About this exercise:
I need each line of the entries below that includes the string "Source".

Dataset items
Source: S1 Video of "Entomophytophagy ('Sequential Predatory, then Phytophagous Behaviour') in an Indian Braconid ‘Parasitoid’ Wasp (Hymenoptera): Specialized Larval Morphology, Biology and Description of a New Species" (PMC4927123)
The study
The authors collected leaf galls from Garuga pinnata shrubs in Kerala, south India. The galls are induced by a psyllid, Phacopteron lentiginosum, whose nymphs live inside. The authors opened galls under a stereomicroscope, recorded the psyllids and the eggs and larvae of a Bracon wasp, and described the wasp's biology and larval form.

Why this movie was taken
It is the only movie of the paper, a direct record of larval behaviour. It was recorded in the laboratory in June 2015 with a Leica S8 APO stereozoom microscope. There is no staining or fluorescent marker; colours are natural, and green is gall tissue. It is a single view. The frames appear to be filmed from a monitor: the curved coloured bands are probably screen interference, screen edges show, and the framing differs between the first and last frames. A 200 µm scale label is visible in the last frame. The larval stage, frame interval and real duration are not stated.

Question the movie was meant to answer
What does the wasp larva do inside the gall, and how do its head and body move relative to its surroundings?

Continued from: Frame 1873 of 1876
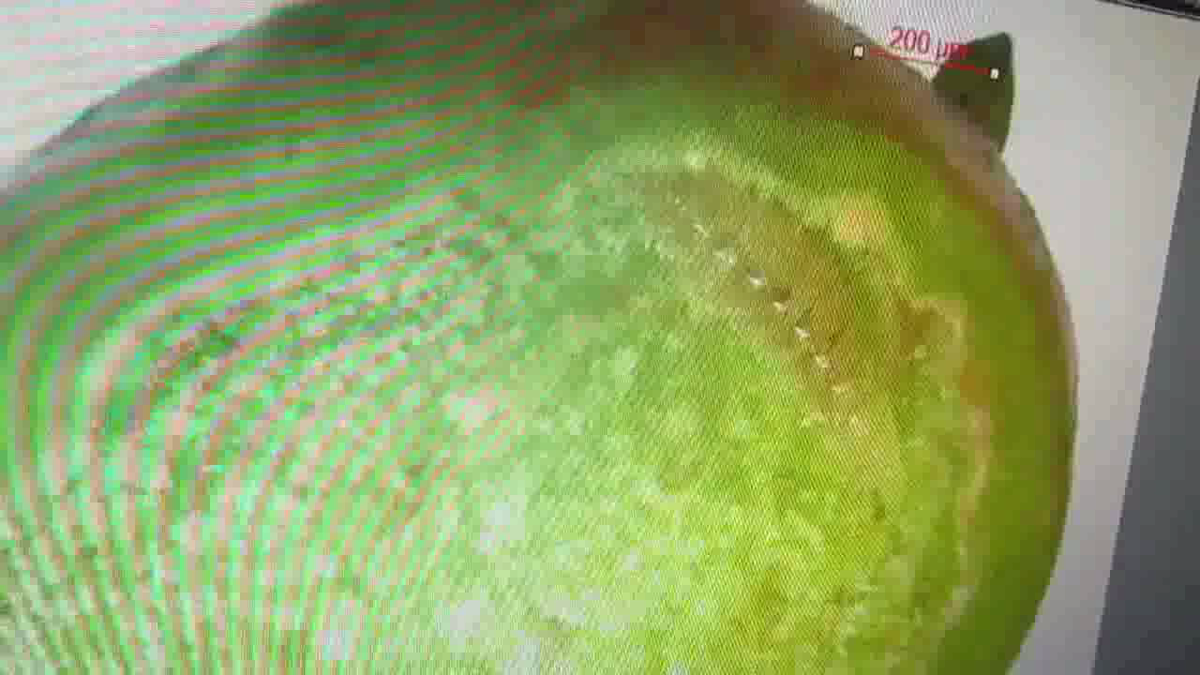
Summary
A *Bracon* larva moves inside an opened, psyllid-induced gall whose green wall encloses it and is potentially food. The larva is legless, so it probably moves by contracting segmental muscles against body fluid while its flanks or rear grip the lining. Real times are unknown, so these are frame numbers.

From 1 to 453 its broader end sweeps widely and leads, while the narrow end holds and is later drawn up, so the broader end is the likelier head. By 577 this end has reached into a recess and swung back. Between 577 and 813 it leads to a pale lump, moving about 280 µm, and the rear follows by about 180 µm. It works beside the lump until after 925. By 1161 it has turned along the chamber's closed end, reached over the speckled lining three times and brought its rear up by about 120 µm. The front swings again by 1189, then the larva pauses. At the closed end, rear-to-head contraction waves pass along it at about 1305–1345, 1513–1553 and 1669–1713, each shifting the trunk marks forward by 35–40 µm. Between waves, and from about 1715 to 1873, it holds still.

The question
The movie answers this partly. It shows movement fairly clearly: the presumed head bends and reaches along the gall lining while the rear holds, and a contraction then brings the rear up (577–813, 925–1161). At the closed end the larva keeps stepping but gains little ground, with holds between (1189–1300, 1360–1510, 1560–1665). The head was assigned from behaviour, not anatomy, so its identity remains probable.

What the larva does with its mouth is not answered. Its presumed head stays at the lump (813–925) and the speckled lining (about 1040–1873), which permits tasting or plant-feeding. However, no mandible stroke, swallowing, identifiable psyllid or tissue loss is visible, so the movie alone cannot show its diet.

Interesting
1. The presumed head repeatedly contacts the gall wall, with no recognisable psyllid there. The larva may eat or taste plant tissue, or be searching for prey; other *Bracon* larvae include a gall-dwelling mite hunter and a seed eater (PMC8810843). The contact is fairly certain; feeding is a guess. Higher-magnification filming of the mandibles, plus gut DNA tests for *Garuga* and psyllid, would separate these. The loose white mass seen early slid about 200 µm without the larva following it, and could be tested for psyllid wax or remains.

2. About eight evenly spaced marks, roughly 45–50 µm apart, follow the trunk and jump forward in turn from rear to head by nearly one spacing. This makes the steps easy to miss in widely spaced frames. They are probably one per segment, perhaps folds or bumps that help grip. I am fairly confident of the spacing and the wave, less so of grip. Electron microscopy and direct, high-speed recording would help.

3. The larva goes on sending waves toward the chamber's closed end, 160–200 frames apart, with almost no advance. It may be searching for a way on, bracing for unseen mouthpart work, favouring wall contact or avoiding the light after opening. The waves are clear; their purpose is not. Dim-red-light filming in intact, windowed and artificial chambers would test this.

...

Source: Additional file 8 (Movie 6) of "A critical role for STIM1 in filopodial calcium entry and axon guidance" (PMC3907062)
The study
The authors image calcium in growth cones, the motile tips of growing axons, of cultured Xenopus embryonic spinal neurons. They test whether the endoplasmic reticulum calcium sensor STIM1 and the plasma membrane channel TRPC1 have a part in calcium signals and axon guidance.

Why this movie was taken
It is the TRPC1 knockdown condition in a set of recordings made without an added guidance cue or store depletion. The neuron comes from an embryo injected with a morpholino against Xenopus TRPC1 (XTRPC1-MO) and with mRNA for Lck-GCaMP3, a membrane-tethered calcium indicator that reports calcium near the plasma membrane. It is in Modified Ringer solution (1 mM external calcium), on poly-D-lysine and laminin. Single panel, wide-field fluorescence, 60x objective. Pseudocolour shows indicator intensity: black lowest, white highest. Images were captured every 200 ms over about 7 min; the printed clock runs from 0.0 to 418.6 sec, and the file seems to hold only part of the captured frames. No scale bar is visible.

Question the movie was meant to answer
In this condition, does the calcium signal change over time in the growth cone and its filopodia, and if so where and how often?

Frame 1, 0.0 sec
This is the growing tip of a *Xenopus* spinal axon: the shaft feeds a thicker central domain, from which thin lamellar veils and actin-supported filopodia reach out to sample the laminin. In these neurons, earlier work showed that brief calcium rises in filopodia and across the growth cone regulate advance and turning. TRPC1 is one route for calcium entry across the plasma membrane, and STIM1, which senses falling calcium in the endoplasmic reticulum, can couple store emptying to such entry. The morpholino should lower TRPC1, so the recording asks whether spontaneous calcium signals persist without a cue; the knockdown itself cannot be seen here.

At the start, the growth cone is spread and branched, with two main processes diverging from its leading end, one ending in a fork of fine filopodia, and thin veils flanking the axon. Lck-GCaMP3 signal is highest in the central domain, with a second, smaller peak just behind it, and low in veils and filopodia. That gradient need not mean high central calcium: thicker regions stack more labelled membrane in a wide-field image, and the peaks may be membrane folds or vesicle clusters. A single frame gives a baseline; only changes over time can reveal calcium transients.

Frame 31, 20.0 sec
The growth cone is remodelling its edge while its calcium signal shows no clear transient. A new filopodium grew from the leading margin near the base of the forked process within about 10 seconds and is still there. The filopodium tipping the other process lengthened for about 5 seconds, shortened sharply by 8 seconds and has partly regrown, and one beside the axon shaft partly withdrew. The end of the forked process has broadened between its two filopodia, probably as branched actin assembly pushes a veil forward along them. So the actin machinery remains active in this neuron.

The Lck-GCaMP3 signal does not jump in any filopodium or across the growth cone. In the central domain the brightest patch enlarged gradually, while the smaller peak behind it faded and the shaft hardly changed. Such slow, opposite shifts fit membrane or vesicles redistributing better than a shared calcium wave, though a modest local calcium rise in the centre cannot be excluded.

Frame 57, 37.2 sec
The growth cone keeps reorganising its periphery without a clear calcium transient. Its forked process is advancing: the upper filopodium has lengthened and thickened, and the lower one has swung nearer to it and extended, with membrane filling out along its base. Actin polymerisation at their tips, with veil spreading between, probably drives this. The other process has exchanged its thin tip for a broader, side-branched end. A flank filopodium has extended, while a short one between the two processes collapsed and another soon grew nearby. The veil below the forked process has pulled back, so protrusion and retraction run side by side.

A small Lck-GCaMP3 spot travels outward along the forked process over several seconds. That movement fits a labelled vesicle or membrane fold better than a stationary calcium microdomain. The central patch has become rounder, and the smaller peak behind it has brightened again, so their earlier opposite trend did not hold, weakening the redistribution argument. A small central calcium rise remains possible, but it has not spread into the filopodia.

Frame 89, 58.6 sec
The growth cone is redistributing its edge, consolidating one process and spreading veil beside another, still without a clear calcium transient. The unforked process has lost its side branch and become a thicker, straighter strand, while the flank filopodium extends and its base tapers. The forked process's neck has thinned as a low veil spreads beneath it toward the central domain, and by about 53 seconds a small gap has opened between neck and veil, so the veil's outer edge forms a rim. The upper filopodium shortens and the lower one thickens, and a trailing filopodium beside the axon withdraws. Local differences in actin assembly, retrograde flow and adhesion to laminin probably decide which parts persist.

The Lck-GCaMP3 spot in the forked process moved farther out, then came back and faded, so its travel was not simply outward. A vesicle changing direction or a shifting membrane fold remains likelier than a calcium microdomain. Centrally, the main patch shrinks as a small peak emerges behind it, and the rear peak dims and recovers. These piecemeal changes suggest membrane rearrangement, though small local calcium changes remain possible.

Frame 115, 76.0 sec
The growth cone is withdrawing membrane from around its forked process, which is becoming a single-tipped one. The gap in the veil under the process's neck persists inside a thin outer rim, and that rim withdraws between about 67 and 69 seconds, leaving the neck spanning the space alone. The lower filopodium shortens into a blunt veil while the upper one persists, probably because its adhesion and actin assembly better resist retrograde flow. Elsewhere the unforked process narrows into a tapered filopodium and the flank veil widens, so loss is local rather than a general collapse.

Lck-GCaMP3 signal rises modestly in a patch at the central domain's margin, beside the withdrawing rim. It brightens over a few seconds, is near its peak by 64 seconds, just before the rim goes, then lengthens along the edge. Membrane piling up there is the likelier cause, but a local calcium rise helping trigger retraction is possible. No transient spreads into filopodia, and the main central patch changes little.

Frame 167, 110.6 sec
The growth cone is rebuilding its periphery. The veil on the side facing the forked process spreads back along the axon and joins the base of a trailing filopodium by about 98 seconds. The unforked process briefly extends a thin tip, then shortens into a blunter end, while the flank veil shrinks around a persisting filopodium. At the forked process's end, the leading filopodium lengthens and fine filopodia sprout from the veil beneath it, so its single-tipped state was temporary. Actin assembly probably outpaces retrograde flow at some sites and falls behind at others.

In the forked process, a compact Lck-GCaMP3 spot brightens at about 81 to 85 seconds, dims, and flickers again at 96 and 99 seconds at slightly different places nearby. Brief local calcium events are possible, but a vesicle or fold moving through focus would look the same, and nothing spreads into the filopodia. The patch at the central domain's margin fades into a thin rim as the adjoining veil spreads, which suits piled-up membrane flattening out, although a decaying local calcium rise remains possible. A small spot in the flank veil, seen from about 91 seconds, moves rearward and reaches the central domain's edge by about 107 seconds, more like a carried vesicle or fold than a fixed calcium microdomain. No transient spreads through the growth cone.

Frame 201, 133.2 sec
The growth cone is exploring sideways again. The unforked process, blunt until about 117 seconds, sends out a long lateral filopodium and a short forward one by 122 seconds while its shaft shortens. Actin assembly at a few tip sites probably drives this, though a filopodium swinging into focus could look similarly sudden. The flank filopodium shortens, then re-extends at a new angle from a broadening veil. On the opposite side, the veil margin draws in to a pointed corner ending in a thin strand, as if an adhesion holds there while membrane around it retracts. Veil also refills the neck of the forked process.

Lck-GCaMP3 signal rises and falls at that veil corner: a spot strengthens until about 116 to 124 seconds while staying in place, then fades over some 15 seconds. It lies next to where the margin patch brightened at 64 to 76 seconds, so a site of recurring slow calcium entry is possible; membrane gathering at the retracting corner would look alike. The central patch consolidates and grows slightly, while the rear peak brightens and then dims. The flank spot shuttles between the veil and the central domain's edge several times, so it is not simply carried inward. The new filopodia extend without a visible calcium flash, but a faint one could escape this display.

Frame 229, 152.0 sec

Exercise output:
Source: S1 Video of "Entomophytophagy ('Sequential Predatory, then Phytophagous Behaviour') in an Indian Braconid ‘Parasitoid’ Wasp (Hymenoptera): Specialized Larval Morphology, Biology and Description of a New Species" (PMC4927123)
Source: Additional file 8 (Movie 6) of "A critical role for STIM1 in filopodial calcium entry and axon guidance" (PMC3907062)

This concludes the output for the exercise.